_Records from a dataset_:
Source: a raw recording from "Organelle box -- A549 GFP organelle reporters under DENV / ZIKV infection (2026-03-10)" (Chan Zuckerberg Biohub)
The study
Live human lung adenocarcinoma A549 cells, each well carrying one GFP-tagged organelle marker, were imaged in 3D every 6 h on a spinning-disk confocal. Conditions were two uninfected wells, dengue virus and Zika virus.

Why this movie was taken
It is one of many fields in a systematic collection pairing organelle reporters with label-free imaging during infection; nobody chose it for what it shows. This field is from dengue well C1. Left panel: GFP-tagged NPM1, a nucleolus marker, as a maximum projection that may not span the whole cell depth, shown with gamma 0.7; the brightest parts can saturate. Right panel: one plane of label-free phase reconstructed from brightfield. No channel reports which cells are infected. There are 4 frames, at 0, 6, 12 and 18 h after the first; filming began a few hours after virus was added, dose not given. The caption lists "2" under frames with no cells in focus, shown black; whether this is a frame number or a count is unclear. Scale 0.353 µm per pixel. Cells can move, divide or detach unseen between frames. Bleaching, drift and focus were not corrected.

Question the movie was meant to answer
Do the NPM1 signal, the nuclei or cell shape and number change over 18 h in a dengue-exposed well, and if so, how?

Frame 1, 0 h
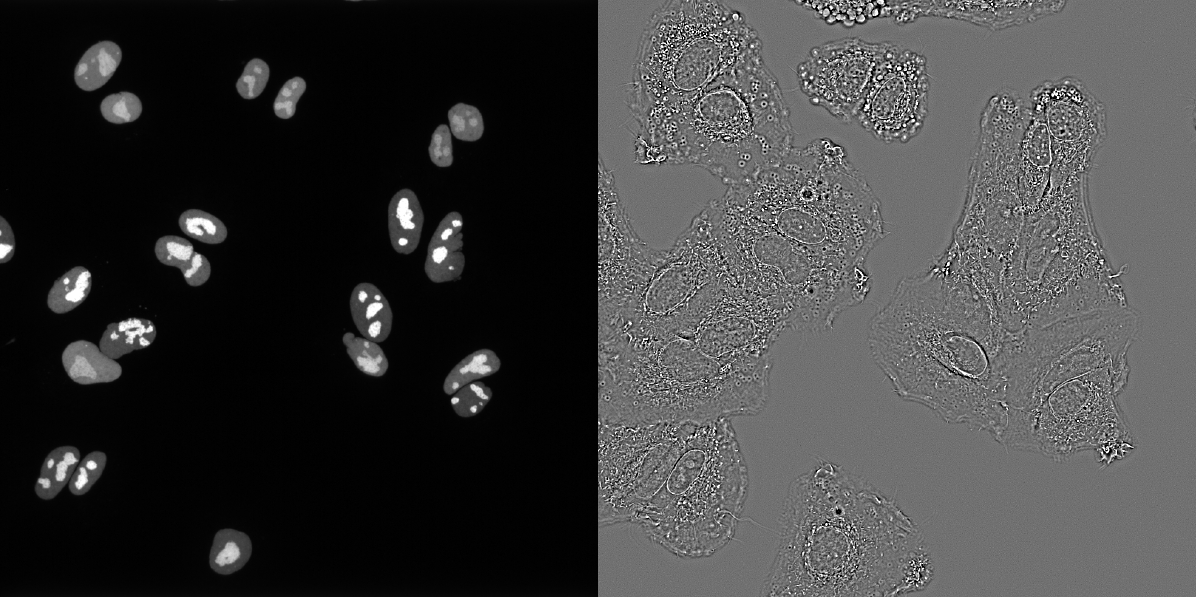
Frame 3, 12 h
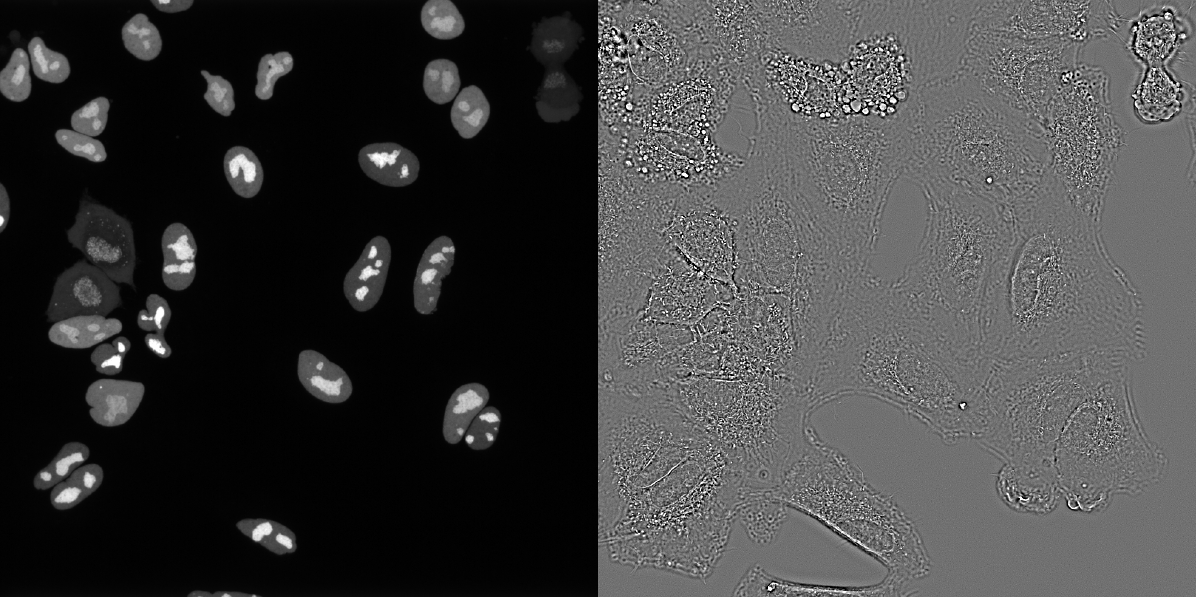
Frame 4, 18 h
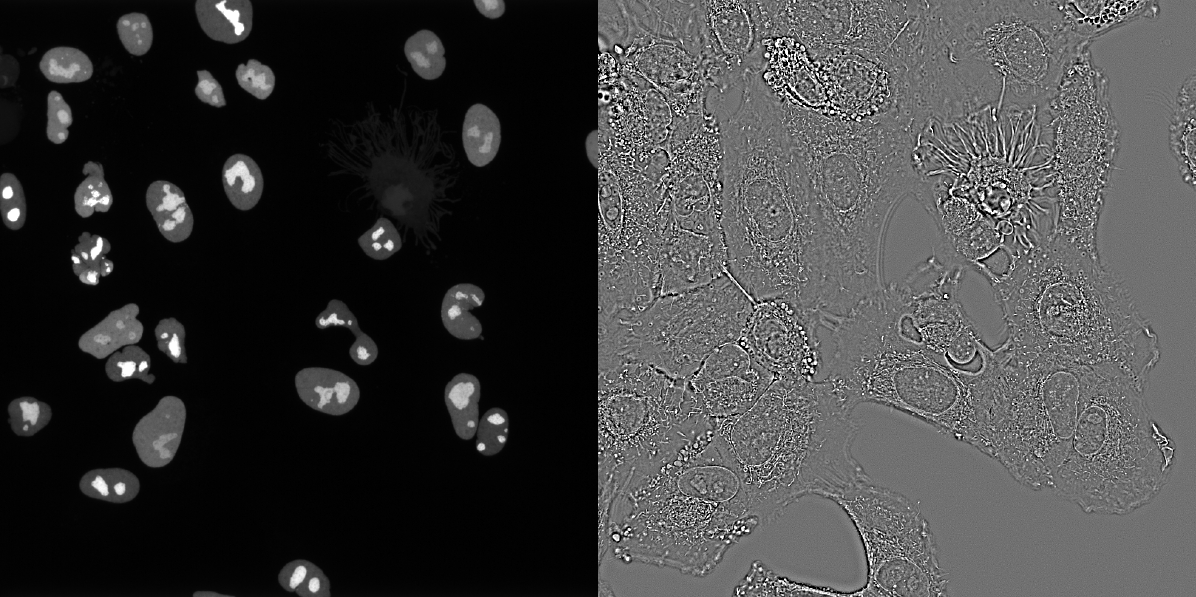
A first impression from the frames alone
Mitotic-exit-like NPM1 state in already spread cells, followed by multilobed nuclei. At 12 h both cells have NPM1 through the cytoplasm, small cytoplasmic puncta and speckled nuclei without a formed nucleolus. They are broad, angular and flat rather than small and rounded. At 18 h two nuclei near that place hold bright, multiple nucleoli, and one is split into many lobes. NPM1 is known to return to nucleoli after mitosis through prenucleolar bodies, which explains the redistribution. The spread shape with so little NPM1 back in the nucleus, and the lobed outcome, suggest slow or faulty mitotic exit: late import, mitotic slippage or missegregation. A similar pair elsewhere in this well reportedly ended the same way, and speckled pairs also occur without virus, so infection may alter only the outcome. A transient import failure outside mitosis remains possible. Identity across the 6 h gap is likely, not proven.

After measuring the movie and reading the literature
Newly divided cells rebuild nucleoli; nuclei turn lobed
Two cells that look newly divided still had about half of their nucleolar protein outside the nucleus, and six hours later two lobed nuclei lay near where they had been; milder leftovers and lobed nuclei also occur in uninfected wells, so ordinary recovery from division is the likeliest reading, although retention as heavy as this was seen only in the dengue well.

What cannot be tested comes first: the 6 h frame is black, and there is no DNA, lamin, import or infection marker. Division, faulty exit and any viral effect are therefore inferences.

What is seen: at 12 h two touching cells hold NPM1 throughout the cytoplasm, with speckled nuclei and no formed nucleolus. The nuclei are small and nearly equal (79 and 81 µm²), and 46% and 52% of projected GFP lies outside them; rings round neighbouring nuclei are near zero. Puncta are supported in one of the two. At 18 h two nuclei with bright multiple nucleoli lie slightly above; one is notched and blebbed, the other a rosette. Neighbour arrangement makes identity likely. Projection cannot create the cytoplasmic signal, but can bias its share and exaggerate lobing.

The cells are best read as sisters just after division (about 75%). NPM1 coats chromosomes in mitosis, and cytoplasmic nucleolus-derived foci vary with cell line (PMC4032110). A younger joined pair, 78-80% cytoplasmic, is in the same frame. Over 12 cells in six hand-picked pairs the cytoplasm-to-nucleus ratio falls as nuclei grow (Spearman -0.80).

Slow or faulty exit is not established. Four of 6 uninfected cells are spread with residual cytoplasmic NPM1 (4-20%). Lobed nuclei occur without virus at 0-6 h. Lobed successors followed 2 of 2 dengue pairs and 1 of 2 uninfected pairs: too few to compare. Slippage is unlikely because there are two separate cells. The nearest opened paper on shape reports blebs forming within 12 h after mitosis in uninfected mouse fibroblasts (PMC13761373); only the A549 NPM1 example is new.

Measurements against this reading: retention near 50% is in 4 of 6 dengue-well cells and 0 of 6 uninfected ones. Both cells of one uninfected pair fall off the trend; one, of the same nuclear area but in a rounder cell, had almost finished import (ratio 0.04 against 0.26-0.40), though hidden depth could contribute. Low-solidity nuclei were more frequent in dengue fields at 12 h (21/62 vs 8/49, p=0.05) and 18 h (24/64 vs 12/54, p=0.11), but less so at 0 h (1/46 vs 4/29). One dengue well, chosen fields, unmatched stages and merged nuclei forbid a conclusion.

The record has no paper. The deciding test is imaging every few minutes with DNA, lamin and import markers in replicate wells, then dengue staining. As it stands this is most likely ordinary mitotic exit, in a line where lobed nuclei also occur without virus.

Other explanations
1. Slow NPM1 re-import relative to re-spreading in the dengue well (about 12%). For: 4 of 6 dengue-well cells and 0 of 6 uninfected cells are spread with ~50% cytoplasmic GFP; one uninfected pair nearly finished import before spreading. Against: single time points at unmatched stages; one dengue well; no infection marker; an uninfected pair is also spread with 17-20% outside. Import rate was not and cannot be measured here.
2. Missegregation producing the lobes (about 10%, can overlap with others). For: rosette in the lower nucleus. Against: similar areas (79, 81 µm²) and compact outlines (solidity 0.91, 0.95) at 12 h. Needs a DNA channel; untested.
3. Mitotic slippage (about 2%). Against: two separate cells with equal nuclei.
4. Interphase import failure or nuclear rupture (about 3%). Against: two adjacent cells together, no formed nucleoli, small nuclei. No import or lamin reporter; untested.
5. Different cells at 18 h (about 10%, affects only the link). Neighbour arrangement argues against.
6. Display artefact for the 12 h cytoplasmic signal (<1%): fixed contrast, normal neighbours. Projection could exaggerate lobing at 18 h.

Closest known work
Nearest opened: PMC13761373 (nuclear blebs; passages): blebs typically form within 12 h after mitosis in live mouse fibroblasts without virus, and often persist. Same: misshapen nuclei soon after division. Differs: blebs with NLS-GFP, not multilobed A549 nuclei with NPM1.
PMC4032110 (Ki-67 and the mitotic chromosome periphery; passages): NPM1/B23 is on the chromosome periphery in mitosis; it cites nucleolus-derived foci (Dundr 1996, 2000) that vary between cell lines. Same: redistribution and foci. Differs: HeLa for the passages on foci, no virus, no lobed outcome in what was read.
PMC12669695 (Aurora A; passages): inhibition bends segregated chromosomes and gives nuclear shape defects. Differs: HeLa, perturbed.
PMC13672370 (mitotic slippage and nuclear deformation), abstract opening only, a check, not opened.
PMC5870926 (KPNA7 depletion, mitotic defects and deformed nuclei), abstract opening only, a check, not opened.
PMC7354628 (DENV/ZIKV protease and nucleoporins), abstract opening only, a check, not opened: a lead for altered import, not about mitotic exit.
Left as new: only the A549 NPM1 example itself, and the untested hint of heavier retention in one dengue well.

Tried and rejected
- First puncta detector missed puncta seen by eye; replaced by a signed-peak test, which supports puncta clearly only in the upper main cell and in both cells of the DENV_15 pair (5 vs 0 each); A1_3 gave 2 vs 0 each, B1_15 none.
- First correlation of nuclear area with cytoplasmic share (-0.97) covered 8 cells and left out the uninfected2_7 pair; with all 12 cells and a ring ratio it is -0.80. The weaker value is reported.
- Conservation of GFP as proof of identity: rejected, because totals double and a projection does not conserve signal.
- Segmentation merged the DENV_15 pair at 18 h (solidity 0.78 for both together) and two of three uninfected2_7 nuclei (0.82; the third alone 0.88). Lobing there is judged by eye, and which two of the three are the daughters is unknown.
- Slippage: rejected, because there are two separate cells.
- Zika fields and the remaining dengue and uninfected fields were not opened.

_Task to carry out_: The output must consist solely of the lines from the first line of the records through the line containing "Why this movie was taken", reproduced exactly.

_Written solution_:
Source: a raw recording from "Organelle box -- A549 GFP organelle reporters under DENV / ZIKV infection (2026-03-10)" (Chan Zuckerberg Biohub)
The study
Live human lung adenocarcinoma A549 cells, each well carrying one GFP-tagged organelle marker, were imaged in 3D every 6 h on a spinning-disk confocal. Conditions were two uninfected wells, dengue virus and Zika virus.

Why this movie was taken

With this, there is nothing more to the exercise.